Mittwoch, 22. September 2010
The best is always yet to come
Ah, die Kavallerie des Kontrollverlustes reitet wieder: Jens Best, einer der, ähm, Vordenker der Daseinsdigitalität hält - man ahnt es bereits - ein erneutes Plädoyer für das, was er so digitale Öffentlichkeit nennt. Da ist von open data als Pflicht der Politik die Rede, datenbasierte Reduktion dieser erweiterten sozialen Komplexität dürfe nicht verhindert werden. Da konnte ich zwar nicht mehr so recht folgen, aber die größte Sorge des Verfassers scheint zu sein, dass übertriebener Datenschutz den Spaßfaktor der digitalen Spielwiese dramatisch einschränken könnte. Nicht, dass aktuell irgendwo in der Politik eine Verschärfung von Datenschutz-Regelungen ernsthaft diskutiert würde, aber das muss einen bekennenden Aktivisten wie Jens Best ja nicht davon abhalten, das ganze (und von ihm offenkundig nur lückenhaft verstandene) Konzept von Datenschutz mal eben pauschal zu diskreditieren: Der in Teilen aus der Erfahrung historischer Ungerechtigkeit geschaffene Datenschutz degradiert sein Objekt auf die Rolle des Opfers. Welch ein einschränkendes Verständnis von Bürgerlichkeit wird damit transportiert?

Aha. Dieser kruden Logik folgend degradiert der Mutterschutz die Frauen dann auch zu blöden Gebärmaschinen, die es selber nicht gebacken kriegen, ihr Leben neu zu organisieren. Und Verbraucherschutz macht uns alle zu verblendeten Idioten, die ohne helfende Handreichung nicht zu einer vernünftigen Kaufentscheidung fähig sind?
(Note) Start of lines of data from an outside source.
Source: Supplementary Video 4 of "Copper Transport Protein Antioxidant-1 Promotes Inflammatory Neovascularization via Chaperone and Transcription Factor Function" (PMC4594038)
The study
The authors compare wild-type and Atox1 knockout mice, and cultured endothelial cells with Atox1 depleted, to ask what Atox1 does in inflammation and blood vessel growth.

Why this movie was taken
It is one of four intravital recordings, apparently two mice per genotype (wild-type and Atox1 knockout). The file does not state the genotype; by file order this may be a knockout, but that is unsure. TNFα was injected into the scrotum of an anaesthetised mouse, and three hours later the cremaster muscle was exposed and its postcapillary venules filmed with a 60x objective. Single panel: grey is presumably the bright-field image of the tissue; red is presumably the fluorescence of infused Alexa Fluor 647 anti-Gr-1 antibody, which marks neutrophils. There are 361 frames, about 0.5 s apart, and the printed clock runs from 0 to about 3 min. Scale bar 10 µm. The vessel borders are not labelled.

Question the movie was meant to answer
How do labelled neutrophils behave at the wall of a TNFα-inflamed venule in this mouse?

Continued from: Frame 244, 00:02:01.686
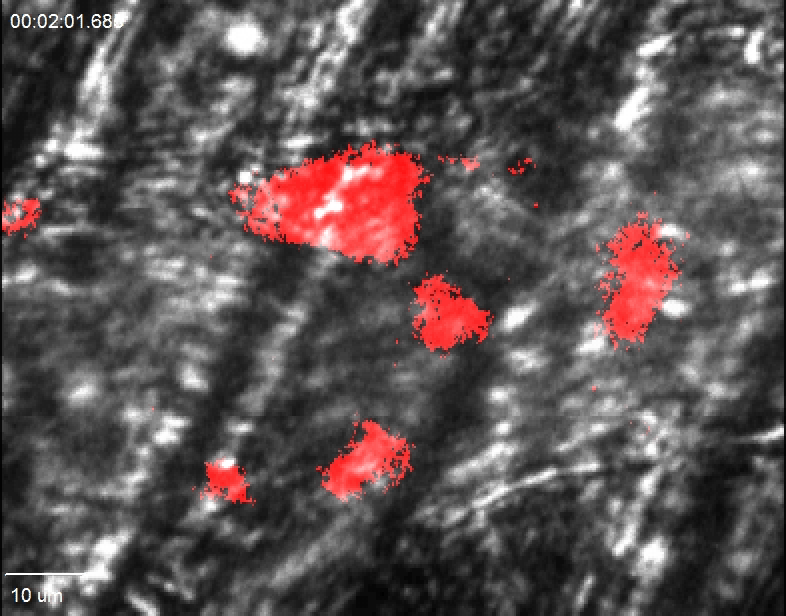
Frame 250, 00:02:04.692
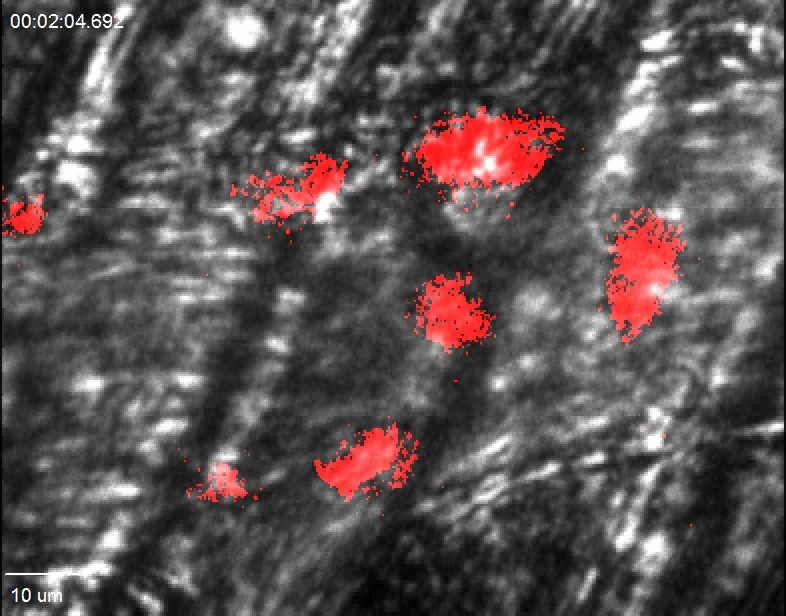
One neutrophil breaks its hold: the front part of the upstream wedge separates and jumps ahead, the second abrupt slip on this wall. From 2:02 it pushes out a narrow projection on the side away from the surviving lobe cell, while thin signal bridges it to that cell. By 2:04 a waist divides its rounded body from the rear. In the next half second the body moves about 9 µm obliquely forward, along that projection, leaving its old site empty while the tissue hardly shifts. About 17 µm/s is too fast for crawling; its rear integrin bonds probably failed under flow or tension, allowing a brief roll or recoil toward attachments in front. The jump runs roughly along the venule in the same sense as the earlier slip, so this is probably the downstream direction.

A ragged piece about 13 µm long stays behind, at the place of the neighbour that the crawler had met and overlapped. Its size and position favour that second neutrophil, although a torn uropod remains possible.

The surviving lobe cell, the joined cell and the lower-row pair hold within about 1 µm, so this release was local rather than a general loss of adhesion.

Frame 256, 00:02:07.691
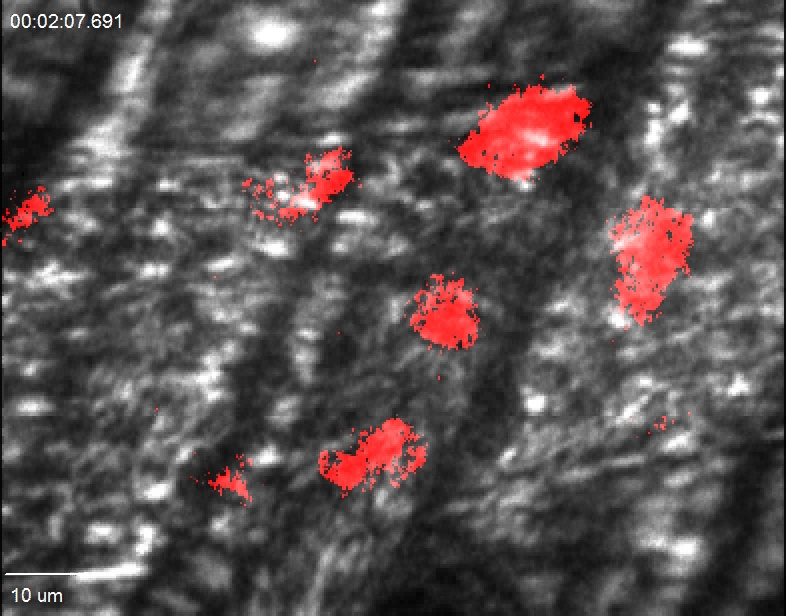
The released neutrophil catches itself again: its jump was a brief slip, not a departure into the flow. In the first half second its rear draws up by about 4 µm while its front gains only 1–2 µm, so the ragged body compacts from about 19 to 16 µm. Over the next 2.5 s it advances only another 1–2 µm, partly with tissue drift. It has probably re-formed integrin bonds and pulled in its trailing edge. Its smooth outline, now broad ahead and tapered behind, suits a cell that is attached and polarised again, though its stronger Gr-1 signal may just reflect better focus.

The ragged piece left behind neither follows nor shrinks steadily, keeping its denser forward end. That fits the neighbouring neutrophil better than a torn tail.

The surviving lobe cell, the joined cell and the lower-row pair stay within about 1–2 µm, much of it shared drift, so their grip was not disturbed. The tissue jerks by about 3 µm in the last frame, making small shape changes there unreliable.

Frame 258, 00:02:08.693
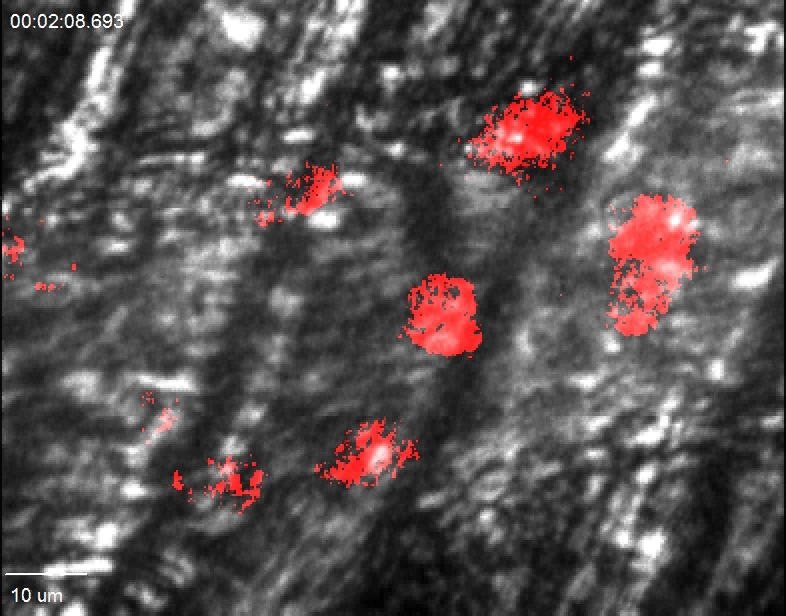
The neutrophils stay put over this second, including the one that slipped. Its centre moves less than about 1 µm, so the new hold has now lasted about 4 s, consistent with integrin bonds that bear the flow. Its outline becomes ragged and speckled without shifting, which supports focus as the reason it looked so strong earlier.

The tissue texture changes markedly, and the Gr-1 signals respond unequally. The slipped cell, the ragged piece and the forward lower-row cell thin, while the surviving lobe cell, the lower-row follower and the lower end of the joined cell fill in. The cells therefore probably sit at different depths, as around a curved wall. The joined cell's apparent 1–2 µm lengthening need not be protrusion, and its dense upper part and patchy lower part keep two overlapping neutrophils possible.

At the upstream edge, one weak cell breaks into specks and faint signal appears elsewhere, but neither change can be read as movement.

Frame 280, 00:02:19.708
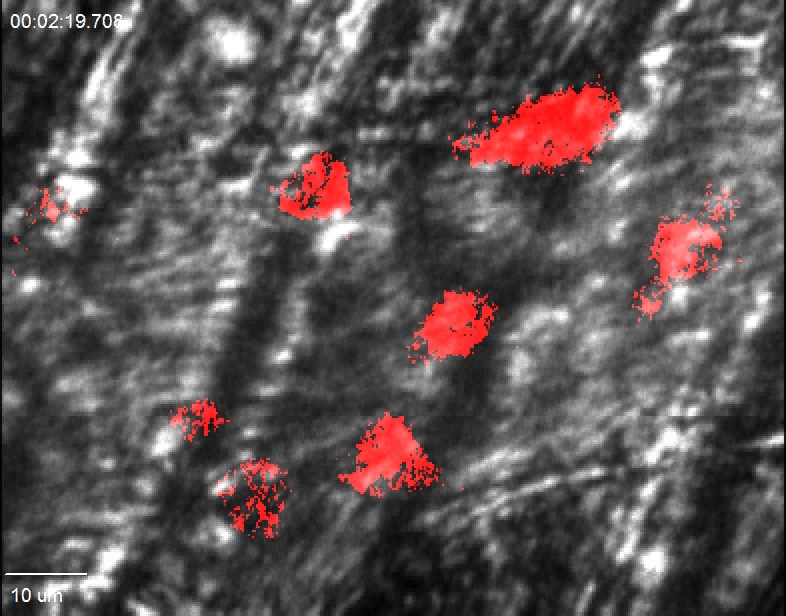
The neutrophils keep their grip, and the joined cell now behaves more like one polarised neutrophil. After 2:14 a narrow projection extends about 2–4 µm forward, away from the patchy rear, as the body slims. This suits renewed actin-driven protrusion with a uropod still partly anchored, although two overlapping cells are not excluded.

The slipped cell's hold has lasted about 15 s. It ends about 20 µm long, broad in front and tapering behind, but its front gains only about 1 µm between the similarly focused views at 2:14 and 2:19, and its taper lengthens backward by a similar amount. Focus therefore exaggerates its stretching, and real crawling is slow.

The piece left behind at the slip fades and returns in place, ending as a compact body about 10 µm across, as a separate neutrophil would and a torn tail would not.

Several cells fade and recover together as the tissue shifts, perhaps with breathing. The surviving lobe cell stays within about 2 µm, while a weak upstream neutrophil probably creeps forward 4 µm.

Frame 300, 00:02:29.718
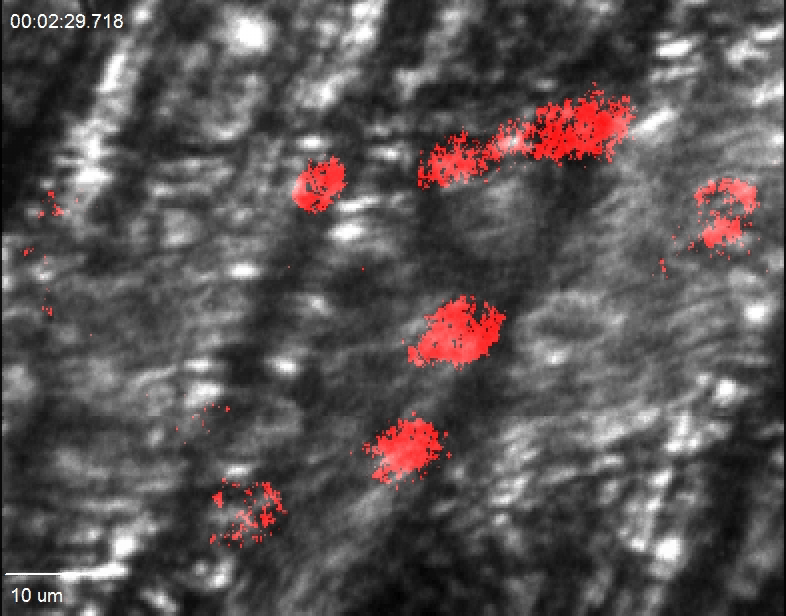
The joined cell completes a crawling cycle that began with its projection. Gr-1 signal first fills the narrow front, then the body follows: its centre moves about 6–7 µm in 10 s, against roughly 2 µm of tissue drift. A beaded tail trails it, thins to specks and lags several micrometres behind, as a uropod being pulled out and released would. One polarised neutrophil is now likelier than two overlapping ones.

The slipped cell lengthens the other way. Its front barely gains on the drift, yet its rear extends steadily backward by about 4–5 µm, reaching 26 µm overall, and swells into a lobe joined by a thin waist. An anchored tail would stay put, so this is probably a second neutrophil emerging and crawling back, or the same cell protruding rearward. A gradual rise into focus could contribute.

The piece left behind compacts in place, while the surviving lobe cell and lower-row cells hold within about 2 µm. Weak upstream signals fade in place, so their loss does not show detachment.

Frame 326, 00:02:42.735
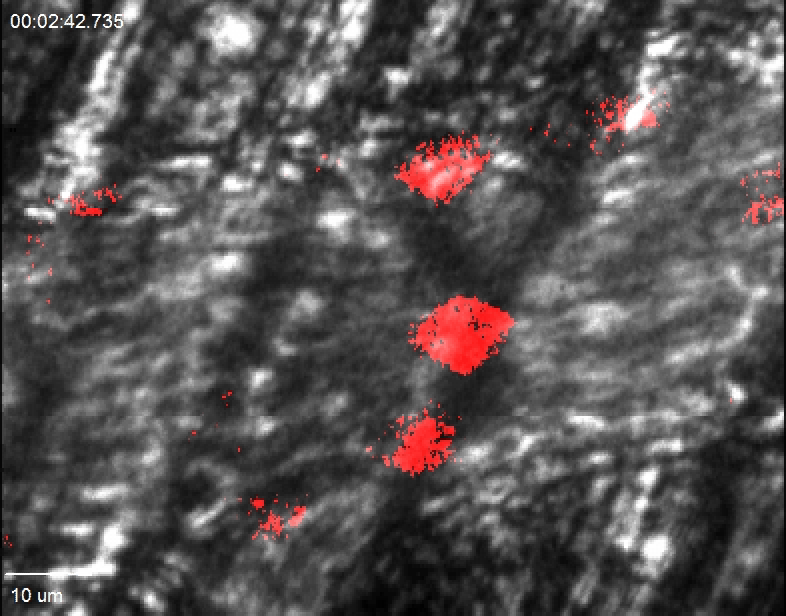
The joined rear lobe now proves to be a second neutrophil, and it is crawling the opposite way to the slipped cell. From 2:29 the strand between them thins, parts by about 2:34, and the gap widens to roughly 12 µm. The slipped cell's front advances about 4 µm, while the rear lobe's far edge creeps 2–3 µm backward, about 0.2 µm/s, against muscle that drifts about 1 µm or less, and fills into a compact body. A retracting tail would have followed the front, so separation by opposed crawling fits better. The slipped cell's thinning exaggerates the gap, probably through depth.

The cell that finished its crawling cycle keeps going, moving about 5–6 µm forward until it starts to leave the field, around 0.4 µm/s. This suits continued actin-driven crawling.

The piece left behind shrinks steadily in place, from about 6 µm to specks by 2:40, without travelling away. Focus or descent through the wall could explain that; release into flow is less likely. The surviving lobe cell broadens slightly but holds, and the lower-row cells creep 2–3 µm, the follower fading as it goes.

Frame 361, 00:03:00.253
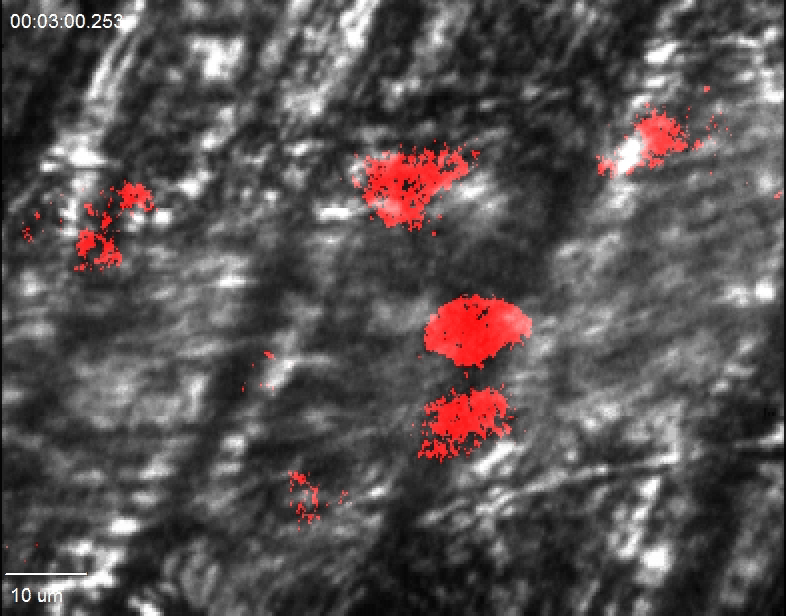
The neutrophils end the recording still gripping the wall and crawling in more than one direction. The compact second neutrophil behind the slipped cell creeps steadily backward, its leading edge gaining about 5 µm at 0.3 µm/s; nearby muscle barely shifts until the end. Blood is still streaming, as the texture between the muscle borders keeps rearranging while the muscle holds. Flow direction cannot be read directly at this frame rate, but both abrupt slips went the other way, so this cell is probably moving against the flow. Passive rolling would not readily produce that, so it supports actin-driven, integrin-based crawling. In IL-1β-treated venules, crawling was mostly with or across the flow (PMC4007766), which makes a retreat against it the less usual choice.

The forward lower-row cell spreads into a patchy strip, its front gaining about 7 µm and its rear about 4 µm, until it lies only 2–3 µm from the surviving lobe cell. That cell becomes a smooth oval and creeps about 2 µm. The slipped cell regains signal near its place, so its thinning was not detachment. Another neutrophil appears gradually upstream, arriving or rising into focus.

Over three minutes, near-arrest and slow crawling dominate, with two brief slips. Without a confirmed genotype, this cannot by itself reveal Atox1's role.

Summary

Da darf man ja auch mal fragen, was hier denn bitteschön für ein Menschenbild dahintersteht.

Aber es kommt noch besser: Der mögliche Missbrauch von Daten ist also ein Symptom tiefer liegenden gesellschaftlichen Fehlern. Diese werden aber lediglich kaschiert, wenn Datenschützer die neue digitale Ebene dieser Fehler abschalten wollen. Was für eine imposante Nebelkerze! Wenn jetzt-nur-mal-so-als-Beispiel Menschen Menschen umbringen, sowas kommt ja vor, dann ist das natürlich auch ein Symptom tieferliegender gesellschaftlicher Fehlentwicklungen. Diese Tatsache enthebt das Gemeinwesen aber nach gängiger Auffassung nicht einer gewissen Notwendigkeit, strafrechtliche Sanktionen für diesen Fall der Fälle vorzusehen und entsprechend auch umzusetzen. Und solange wir nicht in der besten aller denkbaren Welten leben, scheint es mir doch ziemlich naiv, davon auszugehen, wenn wir uns nur alle genug entpixeln und nackicht machen, resultiere daraus automatisch eine freiere und tollere Gesellschaftsform, in der die Löwen bei den Lämmern weiden und das Kleinkind in der Natterngrube spielt.

Vollends bizarr wird es, wenn Nerdreligion zum Pflichtfach des digitalen Bürgertums gemacht wird: Das "Verstehenkönnen" von Informationsarchitektur und das grundlegende Handwerk der Datenverknüpfung durch Programmierung, das einfache Erstellen und Lesen von Geo-Daten-MashUps sind notwendige Fähigkeiten für den digitalen Bürger. Sorry, aber das klingt in meinen Ohren nun wirklich nach Kuhdung im Quadrat. Um meine Angelegenheiten als analoger Bürger zu regeln muss ich doch auch nicht Kameralistik oder Verwaltungswissenschaft studiert haben. Und meine digitale Zweitexistenz ist bislang auch ganz gut klargekommen ohne einfaches (oder gar kompliziertes) Erstellen von Geo-Daten-Mashups. Womit ich diese Fähigkeiten keineswegs schmähen möchte. Auch halte ich es mitnichten für sinn- oder aussichtslos, einer breiteren Bevölkerung bestimmte Grundlagen und Fertigkeiten in Sachen Datenorganisation näherzubringen. Aber das kann doch kein konstituierendes Merkmal einer digitalen Öffentlichkeit sein. Wo bleibt denn da das Positive, das die Skeptiker und Verweigerer aus ihrer analogen Abwehrhaltung holen könnte?